The power of platforms in a consolidating world

“A good example internally at BT is post the acquisition of Asgard, we moved to a single fund manager governance unit, so we can have a single unit servicing fund managers that can then offer the distribution power behind our business through that single relationship,” he says. “It certainly adds efficiency to the process and allows fund managers to have a smaller number of relationships delivering to a larger audience.” As an open architecture platform, BT Wrap offers more than 600 funds to investors, but does not pre-package products or hand out mandates to funds managers. MLC, on the other hand, through its multi-manager investment process, awards mandates to managers who sit on its MasterKey and MasterKey Custom platforms.

In theory, as platforms grow, the slice of the pie available to fund managers via mandates increases, however Michael Clancy, general manager, investment management division at MLC, says assets on MLC’s platforms are widely distributed, with the exception of MasterKey. “MasterKey has had mandates in excess of $1 billion for many years now, and that has nothing to do with consolidation,” he says. “Those [funds managers] with a competitive edge will be able to command whatever price they want. But in every market there are benefits of acquiring services at a large scale. As platforms become larger they can negotiate an attractive fee, at least for the incremental dollar.” Insurance to be next battleground.

A possible by-product of consolidation, particularly where life companies like Aviva are brought into the mix, is the proliferation of risk insurance products on platforms. “Because more of this business is now transacted with a fair amount of involvement of life companies, we’ll probably see more products becoming available on the platforms. For example risk insurance, which does exist in a lot of these platforms but not to any great extent, could be pushed a lot harder,” Solomon says. “So we could see a lot more variety occurring, not just investment options but insurance options of various kinds.”
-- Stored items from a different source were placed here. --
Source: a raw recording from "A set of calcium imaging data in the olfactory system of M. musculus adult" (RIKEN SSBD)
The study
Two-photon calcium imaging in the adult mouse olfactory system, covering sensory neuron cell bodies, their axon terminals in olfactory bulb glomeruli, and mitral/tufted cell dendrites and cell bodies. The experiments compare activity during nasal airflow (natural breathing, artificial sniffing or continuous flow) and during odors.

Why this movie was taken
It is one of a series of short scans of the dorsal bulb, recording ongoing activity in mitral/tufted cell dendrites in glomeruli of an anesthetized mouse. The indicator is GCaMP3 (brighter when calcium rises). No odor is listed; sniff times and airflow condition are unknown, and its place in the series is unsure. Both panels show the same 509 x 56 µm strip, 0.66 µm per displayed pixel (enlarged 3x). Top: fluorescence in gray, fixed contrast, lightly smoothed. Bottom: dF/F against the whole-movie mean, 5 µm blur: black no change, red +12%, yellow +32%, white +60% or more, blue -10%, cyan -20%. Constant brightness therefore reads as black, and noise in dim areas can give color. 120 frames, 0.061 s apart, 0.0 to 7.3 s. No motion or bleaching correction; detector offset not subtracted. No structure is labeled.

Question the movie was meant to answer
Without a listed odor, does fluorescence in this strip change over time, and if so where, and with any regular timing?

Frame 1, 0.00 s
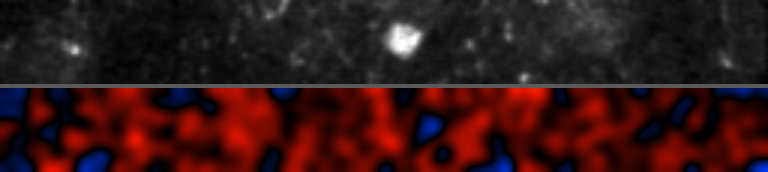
Mitral and tufted cells are the output neurons of the olfactory bulb. Each sends an apical dendrite into usually one glomerulus, where its tuft receives glutamate from sensory axons sharing one odorant receptor; periglomerular and other local interneurons shape that input. When the dendrites depolarize, calcium enters through voltage-gated channels and NMDA receptors, and GCaMP3 brightens, then decays over hundreds of milliseconds. From other work, airflow alone can drive this circuit, because some sensory neurons respond to mechanical pressure and inhalation packages their input into bursts. With no odor listed, the scan asks whether dendrites are active anyway, and whether in a rhythm.

Here the strip probably crosses glomerular neuropil: faint hazy patches and small bright spots fit tufts and dendrites cut in cross-section. One compact body, roughly 20 µm across, is far brighter. That is at the top of the 10 to 20 µm reported for tufted-cell somata [PMC11881907], so it may be a large tufted-cell soma or an indicator-overfilled cell, and its brightness alone does not show that it is firing.

Most of the strip sits a few percent above its own movie mean, in patches that follow no clear glomerular outline. The bright body is raised about as much, though one of its flanks is low. That could be shared calcium elevation, but early bleaching or noise in dim tissue would look similar, so one frame cannot establish activity.

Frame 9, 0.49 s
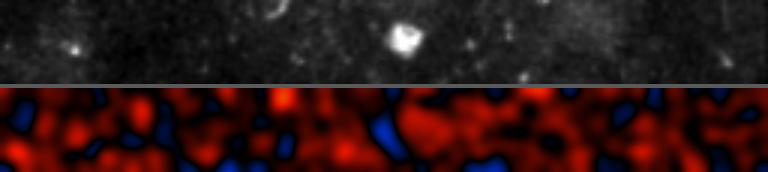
The dendrites across the strip show no coordinated calcium rise in this half second, which would span roughly one breath in an anesthetized mouse. Individual patches of neuropil gain and lose signal between neighbouring frames without holding a glomerular outline, so most of this is noise on a tissue-wide level still modestly above the movie mean.

One place behaves differently. The curved process cut off at the edge of the strip, probably a dendrite, goes from below its mean at the start to roughly 15-20% above it, and it stays raised from about 0.31 s to now. Calcium entry into that dendrite could build and persist this way. However, a small tissue shift could also bring more of the process into view: the dip beside the bright body has moved from one flank to the other, as expected if the brain moves slightly with breathing or pulse. I would call it a candidate event, not yet a response.

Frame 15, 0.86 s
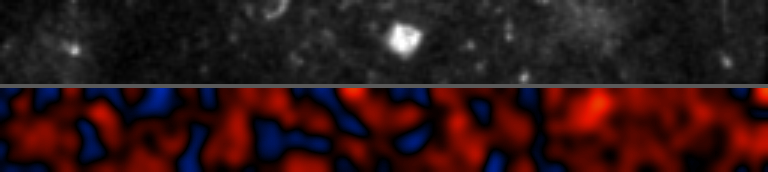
The glomerular neuropil still shows no shared calcium wave. A dim stretch of tissue falls below its mean at 0.55 s and is back above it one frame later. That fall and recovery is too fast for GCaMP3, whose signal takes hundreds of milliseconds to decay, so noise or a brief tissue movement explains it better than dendritic activity.

The curved process, probably a dendrite, is most raised from 0.43 to 0.61 s, by about 12% on average, and is still roughly 6% above its mean now. A climb over a few hundred milliseconds followed by a slow decline would suit a small calcium transient, with GCaMP3 fading as calcium is cleared, but slow tissue drift could produce the same course because the edge of the strip cuts the process.

A new candidate is the broad hazy patch beyond the bright body, which may be a dendritic tuft within a glomerulus. It is patchily raised at 0.80 s and now averages roughly 8% above its mean, about 15% at its brightest, with weaker elevation in neighbouring tissue. Shared input to the tuft could do this, but only persistence would separate it from flicker. No rhythm can be read yet.

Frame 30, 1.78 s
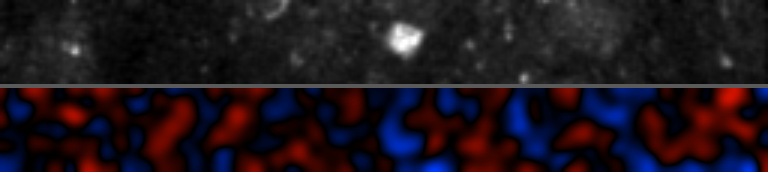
The dendritic tuft in the hazy patch beyond the bright body now shows the best candidate for a calcium transient. Its elevation persists and spreads across much of the patch, averaging about 9% at 0.98 s, then returns close to its mean by 1.17 s and stays below it from 1.23 to 1.72 s, by about 7% on average at 1.53 s. The change follows the patch's hazy outline, unlike the earlier flicker. The fall from the peak takes only about 0.2 s, somewhat quick for GCaMP3. The trough need not mean inhibition: if this tuft is active later, its resting level lies below the whole-movie mean.

The strip as a whole drops from above its mean to about level between 1.04 and 1.23 s, and this shared loss adds to the tuft's fall. After that, neighbouring tissue stays within about 1% of its mean while the tuft lies well below, so the trough is mostly local. By 1.78 s the patch has nearly regained its mean, so steady bleaching cannot explain it. The bright body also dips by about 5% at 1.53 s, so movement in depth remains possible, although the small bright spots hold their positions.

The curved process, probably a dendrite, is still roughly 10% raised at 0.98 s and 8% at 1.16 s, and reaches its mean by about 1.6 s. Its course, over a second long, is the slowest local change so far. One rise and fall at each site does not establish a rhythm.

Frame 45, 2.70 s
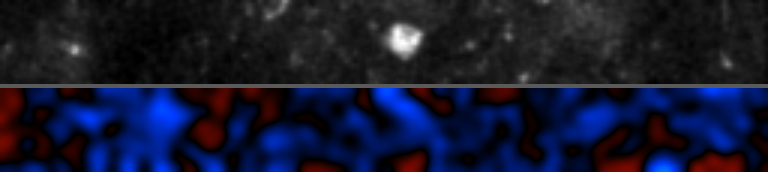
The dendrites show no clear glomerulus-specific calcium transient here. Instead, tissue across much of the strip swings together: it is weakly above its mean around 2.09 to 2.21 s, is mixed at 2.39 s, and is mostly below by 2.58 to 2.70 s. Shared breath-paced input to many glomeruli could do this, but the dip is deepest in the darkest tissue, where few labelled dendrites lie.

That dark stretch, between the small bright spot at the far end and the curved process, has a timing of its own. It dips at 1.96, 2.33 and 2.70 s and recovers in between, and its earlier dips at 0.55, 0.92 and 1.23 s fit the same spacing of about 0.37 s. A cycle near 2.7 per second is within the 2 to 4 Hz breathing of anesthetized rodents [PMC7378796], so breathing may move this tissue or change the light reaching it. The recoveries are too fast for GCaMP3 in labelled dendrites to be the simplest cause.

The bright body is about 5% below its mean from 2.57 to 2.70 s, most strongly along one flank, so a small tissue shift may accompany the dip.

The hazy patch, probably a dendritic tuft, is modestly raised at 2.21 s and dips by 2.39 s, together with neighbouring tissue. This weakens the earlier case for a tuft-specific transient.

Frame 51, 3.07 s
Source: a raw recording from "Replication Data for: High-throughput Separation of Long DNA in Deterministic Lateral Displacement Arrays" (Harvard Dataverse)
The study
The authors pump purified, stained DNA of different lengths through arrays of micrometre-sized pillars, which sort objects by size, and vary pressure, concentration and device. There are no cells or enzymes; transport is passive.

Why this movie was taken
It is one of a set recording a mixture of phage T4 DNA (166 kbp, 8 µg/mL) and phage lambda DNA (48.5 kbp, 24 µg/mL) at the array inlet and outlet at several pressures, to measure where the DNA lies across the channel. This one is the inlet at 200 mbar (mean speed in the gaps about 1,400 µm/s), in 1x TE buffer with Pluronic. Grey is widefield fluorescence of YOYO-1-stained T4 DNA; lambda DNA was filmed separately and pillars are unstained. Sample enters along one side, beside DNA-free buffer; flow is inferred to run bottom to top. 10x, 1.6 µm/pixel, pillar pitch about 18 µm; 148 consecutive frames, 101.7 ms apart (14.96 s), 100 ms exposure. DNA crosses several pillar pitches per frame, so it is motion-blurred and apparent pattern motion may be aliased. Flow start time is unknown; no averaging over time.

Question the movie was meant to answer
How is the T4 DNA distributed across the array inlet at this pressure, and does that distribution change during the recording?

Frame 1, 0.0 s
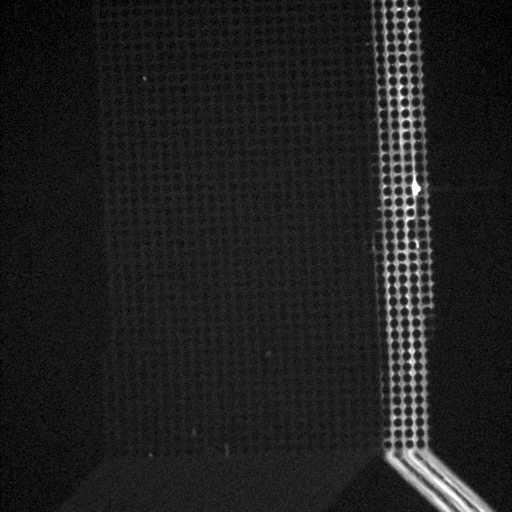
The system is a solution of purified phage T4 DNA, mixed with unseen lambda DNA, being pumped through a pillar array. At rest, each 166 kbp molecule is a soft, micrometre-scale random coil. Flow through the gaps shears and stretches it, while entropic elasticity pulls it back. In deterministic lateral displacement, small objects follow the streamlines around pillars, whereas objects above a critical size are bumped sideways at each row. Long DNA is harder to predict because its effective size changes as it deforms. The mixture is probably below the concentration at which resting coils overlap: in related arrays, 400 µg/mL of lambda DNA was about four times overlap [PMC10893274]. The experiment asks where T4 DNA lies across the inlet at 200 mbar, and whether that is steady.

YOYO-1 places nearly all T4 DNA in a band about four pillar columns wide, continuous with the oblique sample channel, while the buffer lanes hold only sparse specks and a faint trace in the lane next to the band. The sample is therefore still confined to its side. Within the band, DNA is uneven: bright lanes alternate with dimmer ones, already striped before the first pillars. One intense, compact deposit sits in a gap with a thin tail pointing downstream. Freely carried DNA would smear over several pitches during the exposure, so this is probably a DNA tangle or aggregate caught on a pillar.

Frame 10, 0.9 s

Solomon says industry funds, which in a sense are platforms as well, have “already got a march on the retail platforms” when it comes to insurance, with many having expanded and improved the type of products available and increased the amount of cover being offered. According to Plan for Life, industry funds’ group life in-force annual premiums totalled $923.13 million as at 30 June, 2008, up from $732.85 million the previous year and $579.88 million in 2006. In comparison, group life in-force annual premiums into platforms and master funds totalled $495.48 million (corporate) as at 30 June, 2008 and $626.58 million (personal), up from $478.43 million and $496.58 million respectively the previous year.